In the entries below, the lines from the one with "The adjacent thread, with" through the one with "Frame 7, 01:30" are to be copied exactly; both ends count.

##############################

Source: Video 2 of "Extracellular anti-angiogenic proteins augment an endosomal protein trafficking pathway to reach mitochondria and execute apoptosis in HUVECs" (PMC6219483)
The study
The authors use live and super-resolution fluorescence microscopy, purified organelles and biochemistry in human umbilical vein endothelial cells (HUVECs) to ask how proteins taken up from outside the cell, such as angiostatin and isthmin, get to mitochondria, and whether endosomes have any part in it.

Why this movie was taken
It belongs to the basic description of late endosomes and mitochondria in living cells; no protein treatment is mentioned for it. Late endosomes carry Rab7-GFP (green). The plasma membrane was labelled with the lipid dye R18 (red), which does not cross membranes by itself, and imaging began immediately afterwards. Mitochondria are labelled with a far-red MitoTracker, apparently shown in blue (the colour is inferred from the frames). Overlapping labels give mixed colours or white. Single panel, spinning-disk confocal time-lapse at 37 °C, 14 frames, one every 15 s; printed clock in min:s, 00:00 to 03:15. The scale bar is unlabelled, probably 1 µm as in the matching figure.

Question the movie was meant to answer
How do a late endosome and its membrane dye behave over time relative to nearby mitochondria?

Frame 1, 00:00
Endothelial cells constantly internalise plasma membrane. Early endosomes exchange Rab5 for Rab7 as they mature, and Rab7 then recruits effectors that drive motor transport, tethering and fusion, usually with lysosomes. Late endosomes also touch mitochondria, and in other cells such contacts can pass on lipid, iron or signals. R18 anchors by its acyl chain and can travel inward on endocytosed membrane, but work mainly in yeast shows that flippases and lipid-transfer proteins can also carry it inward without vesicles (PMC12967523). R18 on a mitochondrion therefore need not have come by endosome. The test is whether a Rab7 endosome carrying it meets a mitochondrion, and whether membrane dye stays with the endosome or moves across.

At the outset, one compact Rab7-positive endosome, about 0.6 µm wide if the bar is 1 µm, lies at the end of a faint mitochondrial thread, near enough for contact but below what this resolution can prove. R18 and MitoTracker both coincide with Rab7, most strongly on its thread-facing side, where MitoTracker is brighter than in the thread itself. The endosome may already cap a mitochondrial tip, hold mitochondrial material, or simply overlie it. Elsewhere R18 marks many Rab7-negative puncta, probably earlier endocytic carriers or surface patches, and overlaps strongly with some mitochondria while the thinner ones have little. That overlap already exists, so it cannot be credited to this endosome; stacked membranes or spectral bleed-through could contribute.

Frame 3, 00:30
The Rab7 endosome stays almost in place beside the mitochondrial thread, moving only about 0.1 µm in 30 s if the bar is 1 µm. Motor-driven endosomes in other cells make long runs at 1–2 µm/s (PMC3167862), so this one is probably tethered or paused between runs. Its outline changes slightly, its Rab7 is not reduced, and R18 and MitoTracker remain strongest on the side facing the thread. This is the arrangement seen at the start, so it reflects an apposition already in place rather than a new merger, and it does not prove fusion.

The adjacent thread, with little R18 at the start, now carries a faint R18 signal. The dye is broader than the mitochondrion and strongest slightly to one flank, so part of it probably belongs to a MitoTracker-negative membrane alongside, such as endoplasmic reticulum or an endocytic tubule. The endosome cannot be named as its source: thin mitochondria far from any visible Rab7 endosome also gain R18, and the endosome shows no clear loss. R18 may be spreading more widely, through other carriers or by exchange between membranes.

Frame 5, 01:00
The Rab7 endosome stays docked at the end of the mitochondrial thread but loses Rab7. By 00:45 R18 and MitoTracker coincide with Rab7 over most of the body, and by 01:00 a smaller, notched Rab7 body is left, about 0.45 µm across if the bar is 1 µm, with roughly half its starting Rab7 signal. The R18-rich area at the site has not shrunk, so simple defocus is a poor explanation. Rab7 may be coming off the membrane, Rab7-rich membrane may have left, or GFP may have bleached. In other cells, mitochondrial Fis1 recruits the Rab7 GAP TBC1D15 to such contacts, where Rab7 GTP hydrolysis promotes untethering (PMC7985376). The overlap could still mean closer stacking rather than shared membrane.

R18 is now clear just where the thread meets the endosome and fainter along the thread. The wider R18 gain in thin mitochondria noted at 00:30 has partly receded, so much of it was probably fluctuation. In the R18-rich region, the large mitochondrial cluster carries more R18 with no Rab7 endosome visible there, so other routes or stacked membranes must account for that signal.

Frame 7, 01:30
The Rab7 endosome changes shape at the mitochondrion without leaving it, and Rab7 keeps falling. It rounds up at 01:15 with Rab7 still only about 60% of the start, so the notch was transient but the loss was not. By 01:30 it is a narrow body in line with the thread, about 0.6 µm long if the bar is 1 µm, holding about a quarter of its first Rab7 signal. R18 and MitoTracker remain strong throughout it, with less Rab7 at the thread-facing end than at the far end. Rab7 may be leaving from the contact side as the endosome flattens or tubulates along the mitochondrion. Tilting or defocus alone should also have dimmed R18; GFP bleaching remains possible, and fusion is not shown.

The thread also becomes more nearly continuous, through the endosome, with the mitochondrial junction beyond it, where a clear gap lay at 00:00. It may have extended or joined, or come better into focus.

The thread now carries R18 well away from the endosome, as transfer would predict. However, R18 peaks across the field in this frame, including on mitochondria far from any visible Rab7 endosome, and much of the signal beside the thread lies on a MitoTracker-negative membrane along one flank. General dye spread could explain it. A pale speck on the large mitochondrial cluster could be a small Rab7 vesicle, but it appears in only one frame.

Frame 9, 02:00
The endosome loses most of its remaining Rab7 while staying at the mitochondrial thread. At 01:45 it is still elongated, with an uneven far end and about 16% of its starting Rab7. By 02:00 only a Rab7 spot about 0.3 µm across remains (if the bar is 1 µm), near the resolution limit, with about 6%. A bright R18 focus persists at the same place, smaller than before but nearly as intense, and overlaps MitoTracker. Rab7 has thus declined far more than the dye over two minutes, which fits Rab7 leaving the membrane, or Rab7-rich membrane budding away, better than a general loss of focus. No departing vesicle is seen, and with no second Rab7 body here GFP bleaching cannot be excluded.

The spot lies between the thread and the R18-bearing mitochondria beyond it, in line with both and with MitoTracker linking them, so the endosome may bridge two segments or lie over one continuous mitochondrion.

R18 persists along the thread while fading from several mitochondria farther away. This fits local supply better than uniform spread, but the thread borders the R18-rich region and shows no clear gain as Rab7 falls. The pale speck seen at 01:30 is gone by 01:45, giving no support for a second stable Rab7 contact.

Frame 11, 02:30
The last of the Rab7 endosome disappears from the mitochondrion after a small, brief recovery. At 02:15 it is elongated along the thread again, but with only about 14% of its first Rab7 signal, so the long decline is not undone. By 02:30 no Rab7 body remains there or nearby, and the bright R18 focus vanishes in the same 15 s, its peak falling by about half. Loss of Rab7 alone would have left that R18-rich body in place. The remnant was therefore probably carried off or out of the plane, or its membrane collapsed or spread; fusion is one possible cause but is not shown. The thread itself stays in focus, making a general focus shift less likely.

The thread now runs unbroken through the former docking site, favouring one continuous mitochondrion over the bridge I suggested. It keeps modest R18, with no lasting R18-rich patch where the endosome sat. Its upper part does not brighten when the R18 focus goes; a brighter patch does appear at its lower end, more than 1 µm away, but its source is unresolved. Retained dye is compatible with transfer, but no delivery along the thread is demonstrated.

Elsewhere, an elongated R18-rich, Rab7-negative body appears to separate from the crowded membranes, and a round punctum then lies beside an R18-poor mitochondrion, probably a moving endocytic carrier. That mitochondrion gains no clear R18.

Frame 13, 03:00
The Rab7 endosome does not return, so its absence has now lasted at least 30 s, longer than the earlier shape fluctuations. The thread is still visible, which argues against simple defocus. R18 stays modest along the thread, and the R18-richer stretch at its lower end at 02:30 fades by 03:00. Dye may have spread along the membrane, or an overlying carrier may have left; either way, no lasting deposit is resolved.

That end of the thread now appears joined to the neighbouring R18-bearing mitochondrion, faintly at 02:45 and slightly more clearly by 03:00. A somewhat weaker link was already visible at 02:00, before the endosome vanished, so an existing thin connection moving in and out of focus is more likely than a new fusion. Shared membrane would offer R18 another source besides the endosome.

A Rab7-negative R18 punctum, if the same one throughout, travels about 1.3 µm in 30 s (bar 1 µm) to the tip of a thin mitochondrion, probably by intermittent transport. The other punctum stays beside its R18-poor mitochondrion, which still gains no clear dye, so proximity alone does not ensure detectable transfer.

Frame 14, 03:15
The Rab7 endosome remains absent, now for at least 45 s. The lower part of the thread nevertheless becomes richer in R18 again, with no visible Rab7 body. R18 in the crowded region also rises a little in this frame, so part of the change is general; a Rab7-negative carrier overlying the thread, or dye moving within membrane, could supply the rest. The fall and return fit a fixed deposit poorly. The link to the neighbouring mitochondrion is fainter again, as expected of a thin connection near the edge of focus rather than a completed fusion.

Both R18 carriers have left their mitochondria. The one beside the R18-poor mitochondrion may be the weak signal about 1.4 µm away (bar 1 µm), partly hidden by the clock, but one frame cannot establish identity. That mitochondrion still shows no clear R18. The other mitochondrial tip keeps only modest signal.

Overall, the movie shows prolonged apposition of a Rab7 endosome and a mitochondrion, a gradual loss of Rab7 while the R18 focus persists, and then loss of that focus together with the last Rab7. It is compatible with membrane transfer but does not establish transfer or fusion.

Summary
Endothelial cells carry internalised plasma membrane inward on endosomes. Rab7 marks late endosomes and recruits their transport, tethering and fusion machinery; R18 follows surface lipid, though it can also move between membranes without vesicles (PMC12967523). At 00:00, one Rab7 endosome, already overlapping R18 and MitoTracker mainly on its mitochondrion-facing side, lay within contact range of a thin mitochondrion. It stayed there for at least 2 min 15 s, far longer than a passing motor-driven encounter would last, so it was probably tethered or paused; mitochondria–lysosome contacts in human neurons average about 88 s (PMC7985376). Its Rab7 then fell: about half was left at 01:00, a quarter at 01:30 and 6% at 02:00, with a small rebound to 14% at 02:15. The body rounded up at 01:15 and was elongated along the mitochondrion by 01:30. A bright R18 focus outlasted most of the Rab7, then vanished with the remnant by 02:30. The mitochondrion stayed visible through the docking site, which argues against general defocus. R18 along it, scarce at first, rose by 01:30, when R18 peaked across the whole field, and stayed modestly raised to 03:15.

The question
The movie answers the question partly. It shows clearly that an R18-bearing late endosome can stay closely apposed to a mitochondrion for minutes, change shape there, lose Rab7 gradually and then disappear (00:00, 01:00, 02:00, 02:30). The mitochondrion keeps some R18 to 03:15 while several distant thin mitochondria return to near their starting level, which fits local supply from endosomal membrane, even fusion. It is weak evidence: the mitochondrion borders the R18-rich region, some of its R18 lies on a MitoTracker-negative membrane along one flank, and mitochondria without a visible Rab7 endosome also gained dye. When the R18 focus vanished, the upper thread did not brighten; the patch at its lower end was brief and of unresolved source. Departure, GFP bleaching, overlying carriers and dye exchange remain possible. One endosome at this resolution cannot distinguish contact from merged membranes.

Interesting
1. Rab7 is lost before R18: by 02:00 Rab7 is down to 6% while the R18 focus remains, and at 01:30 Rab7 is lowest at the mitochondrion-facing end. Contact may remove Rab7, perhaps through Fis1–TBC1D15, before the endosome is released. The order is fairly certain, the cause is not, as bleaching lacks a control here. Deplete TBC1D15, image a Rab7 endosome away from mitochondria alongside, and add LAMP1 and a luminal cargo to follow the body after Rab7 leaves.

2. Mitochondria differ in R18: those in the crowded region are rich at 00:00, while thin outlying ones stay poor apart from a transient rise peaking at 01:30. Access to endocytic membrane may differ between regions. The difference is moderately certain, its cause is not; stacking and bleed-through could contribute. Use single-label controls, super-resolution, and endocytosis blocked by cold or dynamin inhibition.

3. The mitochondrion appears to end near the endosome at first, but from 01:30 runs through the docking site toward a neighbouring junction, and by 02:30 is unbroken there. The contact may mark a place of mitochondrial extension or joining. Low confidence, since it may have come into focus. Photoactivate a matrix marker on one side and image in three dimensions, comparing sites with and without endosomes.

##############################

*YOUR SOLUTION*:
The adjacent thread, with little R18 at the start, now carries a faint R18 signal. The dye is broader than the mitochondrion and strongest slightly to one flank, so part of it probably belongs to a MitoTracker-negative membrane alongside, such as endoplasmic reticulum or an endocytic tubule. The endosome cannot be named as its source: thin mitochondria far from any visible Rab7 endosome also gain R18, and the endosome shows no clear loss. R18 may be spreading more widely, through other carriers or by exchange between membranes.

Frame 5, 01:00
The Rab7 endosome stays docked at the end of the mitochondrial thread but loses Rab7. By 00:45 R18 and MitoTracker coincide with Rab7 over most of the body, and by 01:00 a smaller, notched Rab7 body is left, about 0.45 µm across if the bar is 1 µm, with roughly half its starting Rab7 signal. The R18-rich area at the site has not shrunk, so simple defocus is a poor explanation. Rab7 may be coming off the membrane, Rab7-rich membrane may have left, or GFP may have bleached. In other cells, mitochondrial Fis1 recruits the Rab7 GAP TBC1D15 to such contacts, where Rab7 GTP hydrolysis promotes untethering (PMC7985376). The overlap could still mean closer stacking rather than shared membrane.

R18 is now clear just where the thread meets the endosome and fainter along the thread. The wider R18 gain in thin mitochondria noted at 00:30 has partly receded, so much of it was probably fluctuation. In the R18-rich region, the large mitochondrial cluster carries more R18 with no Rab7 endosome visible there, so other routes or stacked membranes must account for that signal.

Frame 7, 01:30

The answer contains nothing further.